Yesterday most definitely felt like the first day of spring.
Okay, so it was still a little chilly when I went out for my morning run. I still wore my fleece, hat, and gloves. But it felt like the world was desperately trying to force its way into spring. The sun was bright and warm. Birds were out and singing with a vengeance. And downtown was buzzing with a vibrant energy as people began taking to the outdoors to enjoy what surely must be the beginning of a lovely spring.
Unfortunately, I didn’t get to enjoy much of it, as I had to work. (Bo Burnham, however, who put on a hilariously awkward show.) But I didn’t mind too much. After all, Monday is a day off for me. There will be a whole day for enjoying the warmth and sunshine that was surely to come.

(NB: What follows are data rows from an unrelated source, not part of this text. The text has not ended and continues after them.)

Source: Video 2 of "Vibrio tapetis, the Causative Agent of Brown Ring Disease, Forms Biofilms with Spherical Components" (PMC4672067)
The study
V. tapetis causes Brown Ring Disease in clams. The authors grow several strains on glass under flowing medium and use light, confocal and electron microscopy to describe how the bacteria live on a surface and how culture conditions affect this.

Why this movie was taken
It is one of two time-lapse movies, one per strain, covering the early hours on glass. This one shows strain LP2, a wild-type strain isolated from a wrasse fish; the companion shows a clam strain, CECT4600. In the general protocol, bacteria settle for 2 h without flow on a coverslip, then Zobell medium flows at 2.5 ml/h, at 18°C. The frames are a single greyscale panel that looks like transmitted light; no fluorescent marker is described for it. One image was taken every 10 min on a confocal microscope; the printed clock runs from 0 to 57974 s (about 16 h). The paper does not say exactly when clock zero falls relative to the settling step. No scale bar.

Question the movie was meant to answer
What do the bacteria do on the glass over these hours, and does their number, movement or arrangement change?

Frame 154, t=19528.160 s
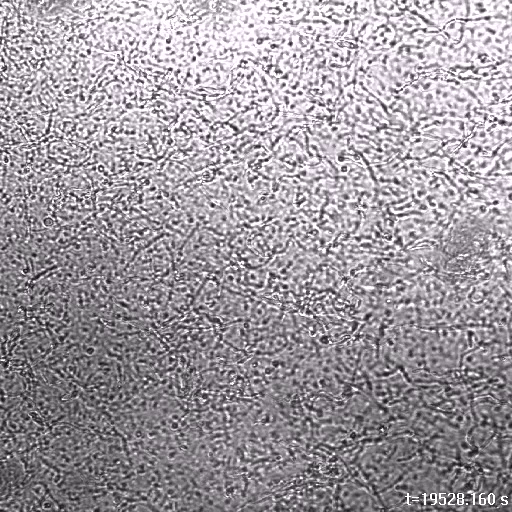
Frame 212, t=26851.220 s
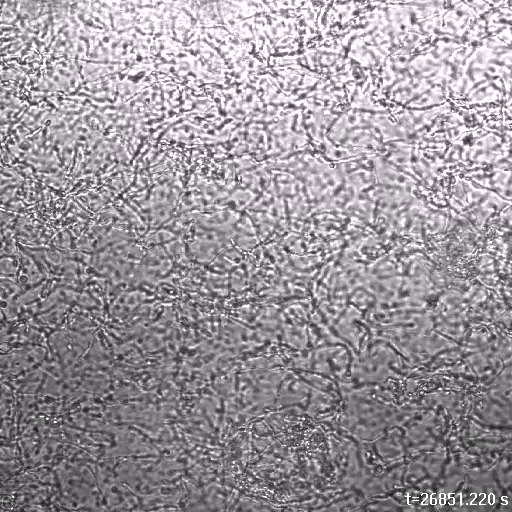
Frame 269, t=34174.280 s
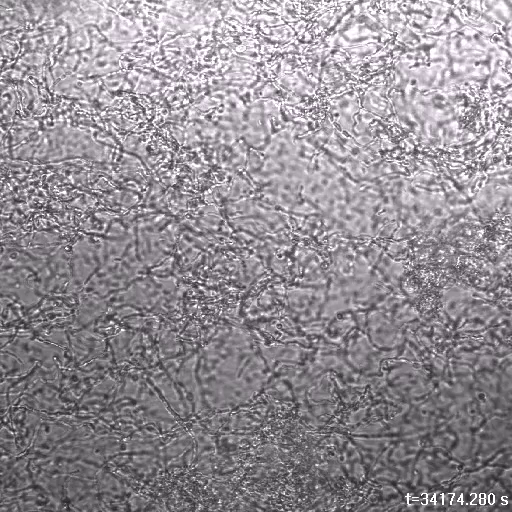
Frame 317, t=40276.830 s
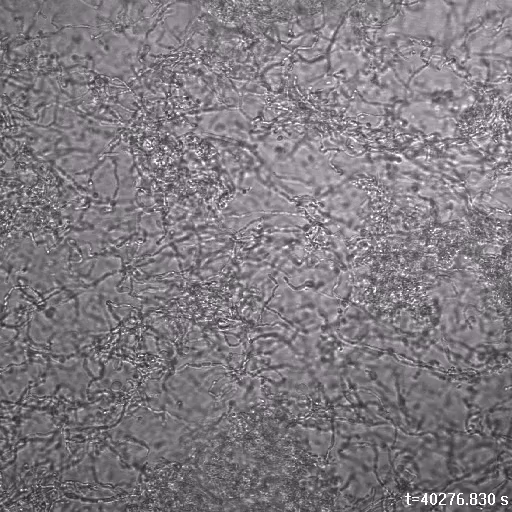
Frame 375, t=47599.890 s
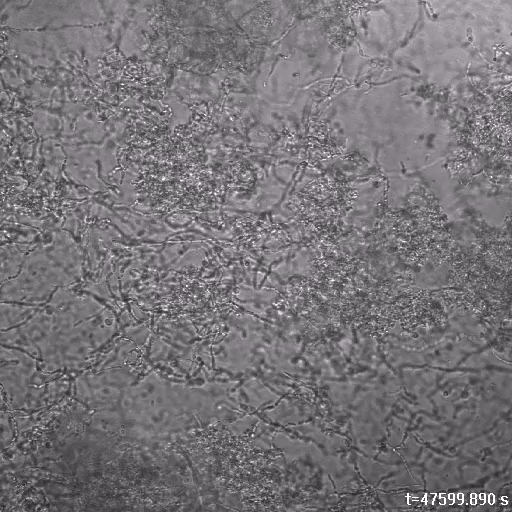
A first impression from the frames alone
The central clump traces back to a knot in the thread mesh hours earlier. Seen: single threads change between images, but a dense crossing region recurs in roughly the same place from about 23,000 s, looks grainy by about 33,000 s and is the central mass by about 38,000 to 41,000 s. The notes describe clumps only once they are obvious. Inference: clump positions may be set early by persistent anchored knots that catch or retain cells while free threads turn over. If so, late patchiness is inherited from the first mesh and is not random late aggregation.

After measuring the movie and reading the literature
Late bacterial clumps only partly match earlier tangles
In one film of Vibrio tapetis strain LP2 on glass, a central clump sits where a tangle of threads was seen about 4 hours before, but across the field the tangles of that early time predict later clumps only weakly, and the link is lost when tangles at the image border are left out.

What went against the finding comes first. The reader proposed that knots in the LP2 thread mesh at about 23,000 s set the positions of later clumps. The shuffled-map test does not support that over the full interval: fine texture at 23-25 ks is only marginally related to texture at 39-41 ks (r=0.15, p=0.08) and not to 44-46 ks (0.10, p=0.21); thread area predicts no later grain. Of 12 early knots, 7 lie in the top fifth at 39-42 ks, but without border knots only 2 of 5 do (p=0.27). Allowing movement does not rescue the link. A tracker that walks the central mass back to the early knot does no better than trackers started at random. One large mass, at the right, had no early knot.

What stands is the local description and a shorter memory. The central dense zone is visible from 23-24 ks, granular by 33 ks and compact by 38-41 ks; its texture rank is 0.84, then 0.90-0.98, although it was 0.80 before the mesh formed. Texture at 32-34 ks predicts 39-41 ks (r=0.49, p<0.004), so the measure detects real persistence. Knots at 27-29 ks match masses at 39-42 ks in 7 of 12 cases, interior 4 of 6 (p=0.018), whereas pre-mesh peaks match in 2 of 17. Looking back, 4 of 6 late masses stand on dense sites at 23-26 ks and 1 of 6 at 11-14 ks. Map memory is 8-9 ks.

Continuity of cells is not shown: image-to-image pixel correlation at the site is ordinary until about 38 ks. Fixed dirt is shared by both movies and spoils a dark-area measure; fine texture from before the mesh predicts nothing later.

My reading is a continually remodelled, cohesive patchwork in which the pattern is inherited over two to three hours and mostly rewritten beyond that. Cohesion, anchoring and retention of cells are inference. This is one field of one strain; the companion strain forms no mesh, so it cannot repeat the test.

The paper reports LP2 mushroom-like structures after 10 h and detachment from 13 h from this movie and shows mounds at 24 and 48 h, but not where they begin. Early clusters giving later mushrooms is known in P. aeruginosa; colonies that move and merge are known too. What is left as new is a short-range link in a single field, of low interest.

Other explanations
(1) Anchored knots set most clump positions by 23 ks (about 10%). For: central site; 4 of 6 late masses on dense sites at 23-26 ks; 7 of 12 knots with border included. Against: interior 2 of 5, decay of correlation, no effect of thread area, right mass unpredicted, knots ending at percentiles 0.05, 0.16 and 0.37.
(2) New material collecting independently at the same place (about 10%). For: low pixel correlation before 38 ks, uninformative tracking. Against: significant short-range map correlation.
(3) Fixed dirt, shading, tilted focus or border effects (about 15% as main cause of the long-range signal). For: same hook and bar in both movies; dark-area measure correlates from 11-13 ks to 39-41 ks (r=0.23, p=0.004); loss of the 23-26 ks knot signal without the border, although that also cuts the sample; 23-26 ks interior knots tend to lie on pre-mesh textured sites (3 of 5, p=0.05). Against: pre-mesh fine texture predicts nothing at 39-42 ks (r=-0.06; 2 of 17), and the short-range link survives detrending and the border cut from 27-29 ks.
(4) Founding microcolonies grown up. Against: H maps at 2-17 ks do not predict 34-43 ks (r -0.26 to 0.04). A confluent layer may hide a link.

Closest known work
Nearest opened: PMC5017200 (passages), P. aeruginosa model: immotile microcolonies grown clonally become mushroom stalks and motile cells form caps. Same: earlier cluster, later mass at that place. Differs: clonal colonies, not knots in a thread mesh.
PMC4672067 (opened): same movie; reports the late structures and detachment, not their origin.
PMC8481357 (passages): Flavobacterium johnsoniae microcolonies migrate and merge. Same: positions are not fixed early. Differs: gliding colonies.
PMC6313714 (passages): V. tapetis CECT4600 transcriptomics; nothing on LP2 clump origin in the passages found.
PMC5856753, PMC5871757: titles and openings only, not opened.
Ten searches returned no paper on knots of a bacterial thread mesh predicting later clumps. Left as new: only a short-range, single-field link in LP2.

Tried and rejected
Backward hill-climb from the central mass: random starts do as well. Shifts up to 32 px: 23-24 ks to 40-45 ks stays non-significant (p 0.17-0.78). Medium-scale texture and thread area as predictors: no effect from 23-25 ks. Dark-area map: rejected, pre-mesh frames correlate too. The first knot test (p=0.02) used independent random points; replaced by whole-pattern shifts, thresholds and a border cut. A large parameter sweep returned nothing and was rerun smaller. Movie 1 map correlation is contaminated by fixed shading and is not used as a control.

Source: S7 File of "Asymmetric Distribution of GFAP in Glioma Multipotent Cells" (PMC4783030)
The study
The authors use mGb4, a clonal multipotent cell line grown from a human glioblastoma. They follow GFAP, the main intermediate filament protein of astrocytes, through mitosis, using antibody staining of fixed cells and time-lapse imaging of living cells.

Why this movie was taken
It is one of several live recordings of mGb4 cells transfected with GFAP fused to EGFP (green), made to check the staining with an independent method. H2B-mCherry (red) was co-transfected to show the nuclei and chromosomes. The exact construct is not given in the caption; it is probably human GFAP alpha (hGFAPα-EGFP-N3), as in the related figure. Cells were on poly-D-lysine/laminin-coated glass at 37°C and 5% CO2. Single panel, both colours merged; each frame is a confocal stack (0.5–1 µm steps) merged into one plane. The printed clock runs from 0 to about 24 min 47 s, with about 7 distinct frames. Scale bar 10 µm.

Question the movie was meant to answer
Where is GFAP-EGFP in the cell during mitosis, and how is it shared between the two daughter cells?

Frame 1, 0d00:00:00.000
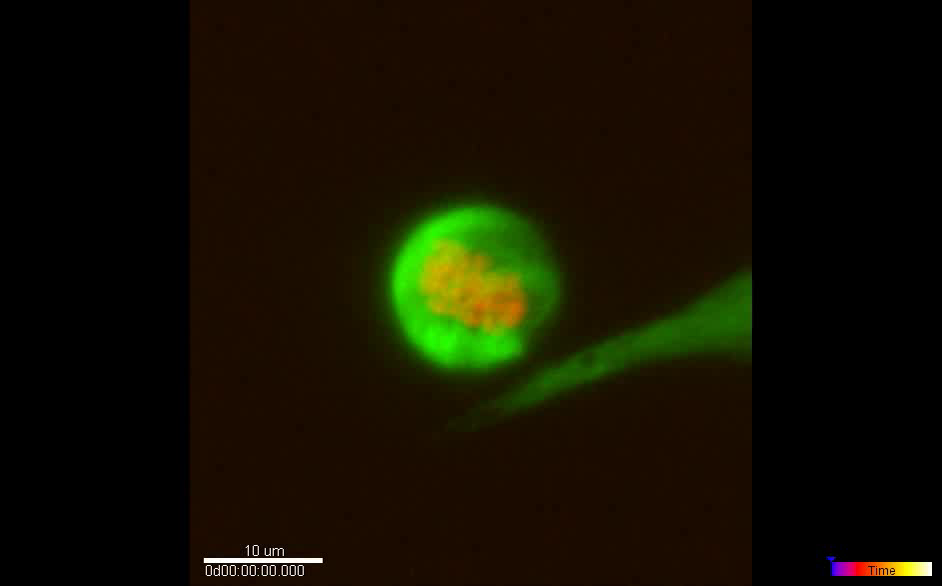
The dividing glioblastoma cell is in prometaphase or early metaphase, and its GFAP is already unevenly placed before the chromosomes separate. GFAP is a type III intermediate filament protein that, with partners such as vimentin, forms a flexible network supporting astrocyte-like cells and their processes. Work in other cells shows that mitotic kinases, including Cdk1, Aurora B and Rho-kinase, phosphorylate type III filament proteins such as GFAP and favour their disassembly (PMC3861614), so that the network can be split. The experiment asks where GFAP-EGFP lies during division and whether both daughters receive similar shares.

The cell has rounded up to about 14 µm across, while its neighbour keeps a long, tapering GFAP-containing process typical of a spread cell. H2B-mCherry marks condensed chromosomes gathered in one broad, lumpy band, with no separated sets; the band could be a plate still forming or one seen obliquely. GFAP-EGFP fills a thick crescent along one side of the cell, and the opposite side is much dimmer. A peripheral position fits mitotic U-251 astrocytoma cells, where GFAP filaments also move outward (PMC6744490). Faint streaks elsewhere in the cell suggest that some bundles survive, but the crescent itself could still mix filaments with a soluble pool. Because the stack is merged, GFAP apparently over the chromosomes may lie above or below them. If the spindle axis crosses the band, the half beside the neighbour's process holds about a fifth more GFAP signal than the other, a mild bias.

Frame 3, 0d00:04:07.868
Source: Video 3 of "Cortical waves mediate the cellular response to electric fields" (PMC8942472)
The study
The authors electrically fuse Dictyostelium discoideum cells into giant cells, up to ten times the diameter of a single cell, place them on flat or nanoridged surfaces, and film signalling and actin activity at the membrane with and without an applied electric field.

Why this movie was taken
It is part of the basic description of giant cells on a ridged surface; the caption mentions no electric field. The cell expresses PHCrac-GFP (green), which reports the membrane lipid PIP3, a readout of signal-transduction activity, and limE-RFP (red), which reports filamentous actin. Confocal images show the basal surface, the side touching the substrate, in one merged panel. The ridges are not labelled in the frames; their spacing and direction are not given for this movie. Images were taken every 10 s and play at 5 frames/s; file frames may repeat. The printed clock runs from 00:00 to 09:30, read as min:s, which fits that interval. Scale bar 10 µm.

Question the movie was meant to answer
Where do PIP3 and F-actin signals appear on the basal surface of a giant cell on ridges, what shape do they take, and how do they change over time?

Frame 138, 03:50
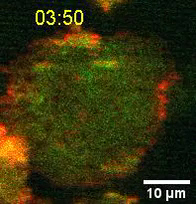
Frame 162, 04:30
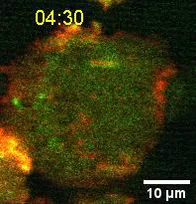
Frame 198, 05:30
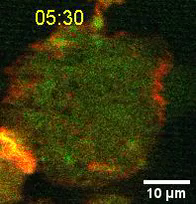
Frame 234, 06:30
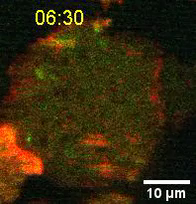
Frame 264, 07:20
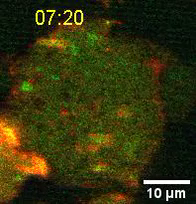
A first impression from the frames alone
A slow active zone may climb across the row direction, with each aligned streak being one slice of it. The notes treat the lower streak (03:50-04:30), the streak about 6 µm inward of it (06:00-06:30) and the mid-base streak (07:50-08:30) as separate firings. By eye they start in spatial order toward the upper margin. They are about 6-7 µm apart and start roughly 90-110 s apart, so the implied cross-row speed is near 4 µm/min, close to the along-row speed of the uppermost tip (seen; rough). The first half looks similar: lower rows die first, then middle rows, then upper rows, ending in the arch protrusion. Inference: a two-dimensional signalling wave, or its refractory boundary, crosses the ridges slowly while ridges comb actin into lines. That would reconcile aligned streaks with sideways spread. Only three starts support the second climb, so chance order is a real alternative.

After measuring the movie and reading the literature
Streaks switch on row by row, once
In one giant amoeba on a ridged surface, streaks of signal and actin switched on roughly in order from the bottom edge towards the middle over about five minutes, but the older streaks stayed lit and none of four other ridged movies showed a convincing repeat, so this is a single growing active zone or chance, not a demonstrated wave.

Giant Dictyostelium cells on ridges show aligned streaks of PIP3 and F-actin. The first reader proposed that the streaks are slices of a slow wave climbing across the rows. This rests on one climb in one cell, with no second field-free ridged movie to test it, and two tests of a wave came out against it.

What is seen: the 347 frames hold 58 images. In the second half, rows switch on from the lower margin at about 230 s to mid-base at about 490 s, at about 3.0 µm/min in red and 2.5 in green. Surrogates with the same spatial and temporal correlation rarely do this (p 0.005-0.011), but the window was chosen after the event. A quiet region stays flat in red. Some green onsets coincide with a display step, so red carries the weight.

What goes against it: the rows do not go dark behind the front. Five of six keep 65-95% of their rise at the end, so the zone grows and does not pass. In the first half, middle rows end first, lower rows next and y64 last, not the claimed order. The slope is strong in x80-120, weak in x60-100, absent in x50-80, and collapses in x100-140 when the start is moved to 220 s. It falls to -0.69 without the lower margin. Several rows are out of order.

I then asked whether sideways order is general, testing whether one neighbour fired earlier and the opposite one later. At 2 µm the flat movie passes in both axes (0.70, 0.79; shuffled 0.43-0.49). On ridges it is clear along rows (0.68-0.74 in movies 6, 8, 9) but near chance across (0.51-0.54). Movie 7 is intermediate (0.62); the main movie is inconclusive (0.59, n 60). So 0 of 4 give a convincing repeat. These movies carry a field, and the test covers only 2-4 µm steps. Equally ordered windows occur in 18 of 392 samples of movie 9 and 2 of 110 of movie 6.

The source paper shows this cell as quasi-1D patches, with kymographs along ridges only. It already reports waves spanning several ridges, mainly in a field. What is left as new is the serial onset of separate streaks without a field.

My reading, inferred, is a single expansion of a persistent active zone from the lower margin, with chance order a close rival. The cause, whether row-to-row recruitment, shared excitability or contact, is untested. Cross-row onset maps in several field-free cells would decide.

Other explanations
1. Chance order of independent patches (about 35%). For: 18 of 392 overlapping windows in movie 9 (4.6%) and 2 of 110 in movie 6 reach |rho| >= 0.85; event picked by eye; the main movie's local test is inconclusive (0.59, n 60; 0.63, n 27; shuffles 0.39-0.62). Against: surrogate p 0.005-0.011.
2. Cell spreading or contact at the lower margin (about 12%). For: rows y152-172 begin dim and brighten before the streaks, and removing the margin lowers rho to -0.69. Against: order is not abolished; y92-148 is inside the base.
3. Two-dimensional wave with a recovering back or refractory boundary (about 5%). For: forward slope. Against: trailing rows stay lit; first half fails.
4. Focus, bleaching, drift or display artefact (about 3%). Against: flat quiet region and outside level in red. The green step affects green only.

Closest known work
Nearest, opened: PMC8942472 (source). Same cells and surface type; already reports waves spanning several ridges, chiefly under a field, and their size across ridges. Left as new: only the serial, minutes-long onset of separate streaks without a field, seen once.
PMC9092214 (opened, passages): HL60 cells; local actin waves follow ridges while larger-scale motion follows a perpendicular field. Differs in cell type and imposed cue.
PMC8479871 (opened, passages): PIP3 waves guided and pinned at the contact perimeter of Dictyostelium with actin inhibited; bears on a start at the margin; no ridges.
PMC11079865 (abstract opening only): membrane topology and curvature shape PIP3 waves.
Six searches (29, 30, 32-35) returned no report of this; two relevant-looking searches did not surface the expected microtopography or giant-cell wave papers, so coverage is incomplete.

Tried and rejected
Moving back or refractory boundary: rejected on retention and first-half order. Repeated frames and brightness drift: do not make the red slope. Row pitch by Fourier: strongest spacings 3.4-7.7 µm, so streaks could not be assigned to single ridges. Space-time components merged into one blob: uninformative. Movie 7's diagonal band is a bright patch at the cell edge moving round as the cell changes shape. Window base rate gave 1 usable window in movie 7 and none in movie 8: untested there; the flat movie gave 4 of 14. Base-rate windows allow cell motion and brief or long onsets, so they are not an exact match to the event.

So when I woke up this morning, I did so with a sleepy smile on my face. I laid in bed, thinking about all the nice things that I could do today. There would be a long run downtown. An after-lunch walk with Kyle, perhaps for some frozen yogurt. And maybe we could dig the grill out of the shed and grill us up some yumminess. It was going to be a wonderful lazy spring day.
These dreams of robins and rays were immediately smashed against the sidewalk, however, when I got out of bed and pulled the curtains aside for a peek at my perfect spring day and saw what looked like a fucking blizzard. Think I’m kidding? Look at this shit.
So much for my run. So much for our walk. So much for some motherfucking grilled chicken. My beautiful spring day is now covered in two inches of snow, and I just wasn’t emotionally prepared for this. Of course, it does explain the white string hanging from Mother Nature’s giant, angry vagina, because this bitch is clearly on the rag. Someone tell her she’s skinny and give her a chocolate bar already, so we can have our springtime back.
And in the meantime, at least there’s always skiing.